U.S. corn futures are expected to rise in early trading Monday, as buyers focus on tighter supply outlooks amid signs of stabilizing global equity markets.
Analysts expect corn to open up three cents to five cents. In overnight electronic trading, the most-active December contract was up 4 1/2 cents or 0.6% at $7.19 a bushel.
The market continues to trade off last week's larger-than-expected reduction in U.S. Department of Agriculture production estimates. Government forecasters, cut their output forecast 4.1% from July, to 12.914 billion bushels, due to intense heat that damaged the crop.
"Futures look ready to open stronger across the board, after last week's searing volatility, as many investors may be just too tired, or on vacation, to jump in with both guns blazing again," said Bryce Knorr, analyst with agricultural publication Farm Futures in a market letter.
Uncertainty surrounding U.S. crop potential is seen providing support, as the market remains sensitive to yield and production cuts, with demand forecast to eat away at smaller 2011 production.
Traders will keep a close eye on weekly crop-progress reports from the USDA, to see whether crop conditions will continue to deteriorate. Analysts expect crop ratings to hold steady or show a slight decline, after a recent trend of deteriorating conditions.

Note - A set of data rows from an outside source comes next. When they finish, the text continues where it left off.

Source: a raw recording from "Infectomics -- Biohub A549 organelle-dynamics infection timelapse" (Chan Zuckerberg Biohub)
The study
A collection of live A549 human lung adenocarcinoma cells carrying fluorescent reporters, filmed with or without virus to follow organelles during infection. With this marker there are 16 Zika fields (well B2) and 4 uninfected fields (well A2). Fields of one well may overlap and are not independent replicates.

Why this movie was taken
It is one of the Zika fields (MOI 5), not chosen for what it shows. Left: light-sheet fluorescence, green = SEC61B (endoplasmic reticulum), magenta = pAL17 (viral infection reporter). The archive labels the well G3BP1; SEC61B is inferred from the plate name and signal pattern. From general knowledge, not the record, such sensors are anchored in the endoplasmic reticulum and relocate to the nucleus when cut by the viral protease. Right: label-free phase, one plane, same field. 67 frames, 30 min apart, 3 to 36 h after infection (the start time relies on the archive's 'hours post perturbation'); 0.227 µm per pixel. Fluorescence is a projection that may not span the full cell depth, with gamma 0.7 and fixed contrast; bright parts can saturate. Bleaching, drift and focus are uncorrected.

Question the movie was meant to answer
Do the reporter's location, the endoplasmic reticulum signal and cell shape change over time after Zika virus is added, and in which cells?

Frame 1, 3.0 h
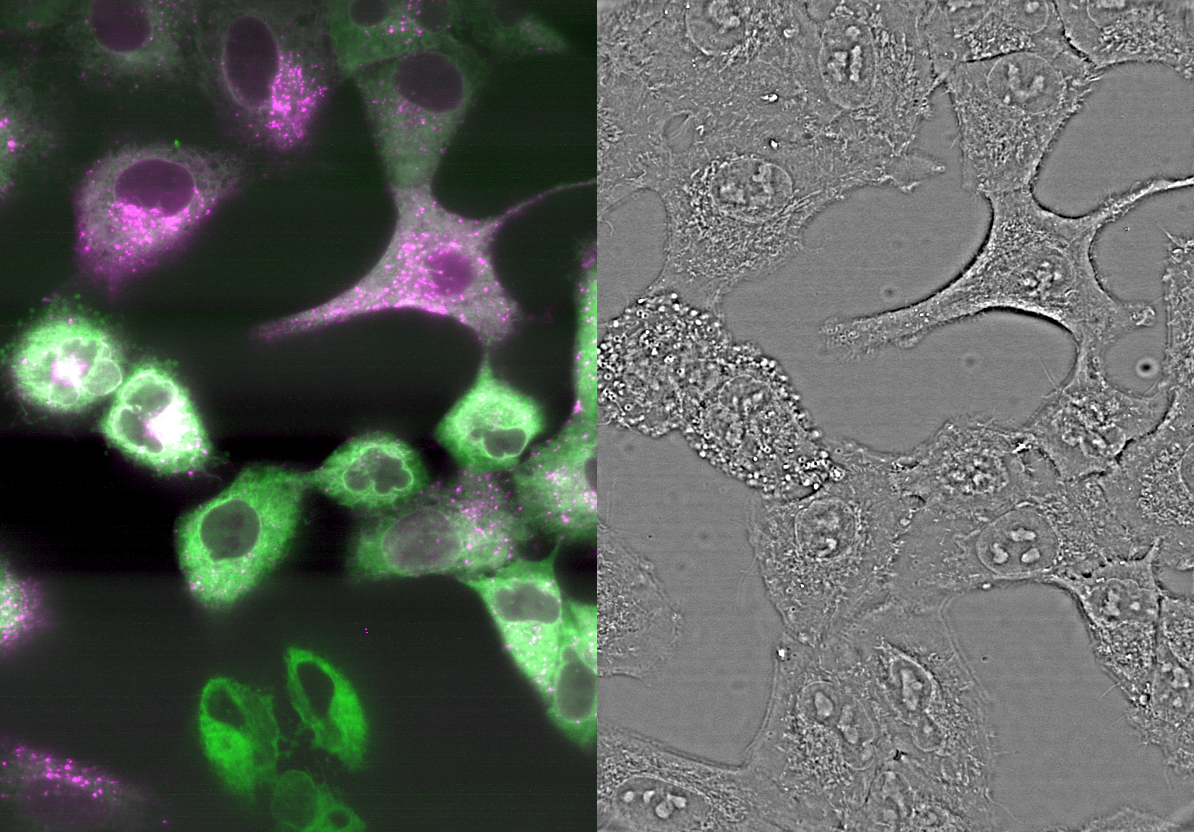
These A549 lung carcinoma cells carry two reporters tied to the endoplasmic reticulum (ER), the membrane system Zika virus takes over. SEC61B, a subunit of the ER translocon, marks the sheets, tubules and nuclear envelope where membrane and secretory proteins are made. Zika RNA is translated into a polyprotein at the ER, cut partly by the viral NS2B-3 protease, and replicated in pockets of ER membrane. If pAL17 works like a related ER-anchored sensor that Zika protease can cut [PMC9640912], cleavage should free it to enter the nucleus, so its location would report viral protein activity cell by cell.

At 3 h most cells look like they are before that switch: SEC61B fills the cytoplasm and outlines nuclei, while pAL17 is cytoplasmic, often in puncta beside nuclei that stay darker. The puncta may be reporter in lysosomes or aggregates. One central cell and the spindly cell above it have some nuclear-area signal, but uninfected cells of the same line show a similar faint nuclear signal at this time, so it is a baseline and not a sign of infection. Reporter levels vary widely, and the lowest cells show SEC61B with almost no pAL17, so they may be unable to report infection. Several nuclei are deeply lobed, as some are in uninfected fields, and two adjoining cells are already compact and densely granular. Zika damage usually comes later, so these are probably pre-existing differences or stress, and form each cell's own baseline.

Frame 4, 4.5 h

The USDA is scheduled to release its weekly export inspections report at 11:00 a.m. EDT and its weekly crop progress report at 4:00 p.m. EDT.
"The problem this year is that there is a very fine line between producing enough grain and possibly running short, with some economists claiming that the difference between sufficient amounts of corn and rationing is three bushels per acre, said Karl Setzer, analyst with MaxYield Cooperative in West Bend, Iowa in a market note.
"Weekend Midwest rains were much more limited than expectations and even slightly drier than our forecast from Friday," Commodity Weather Group said in a morning forecast. "This has left at least 40% of the corn-belt unfavorably dry, stretching from C Indiana northwestward into southern Minnesota," CWG said in the forecast.
Rains are expected to favor the southwest and northeast corners of the Midwest over the next 10 days, with dry weather in the 11- to 15-day period, leaving most dry spots intact, CWG added.
Signs of stability in U.S. equities have traders considering the supportive fundamental picture of tighter supplies, but any shift in financial markets could quickly turn market sentiment. In early trading, U.S. equities and crude oil are higher, with the U.S. dollar index lower.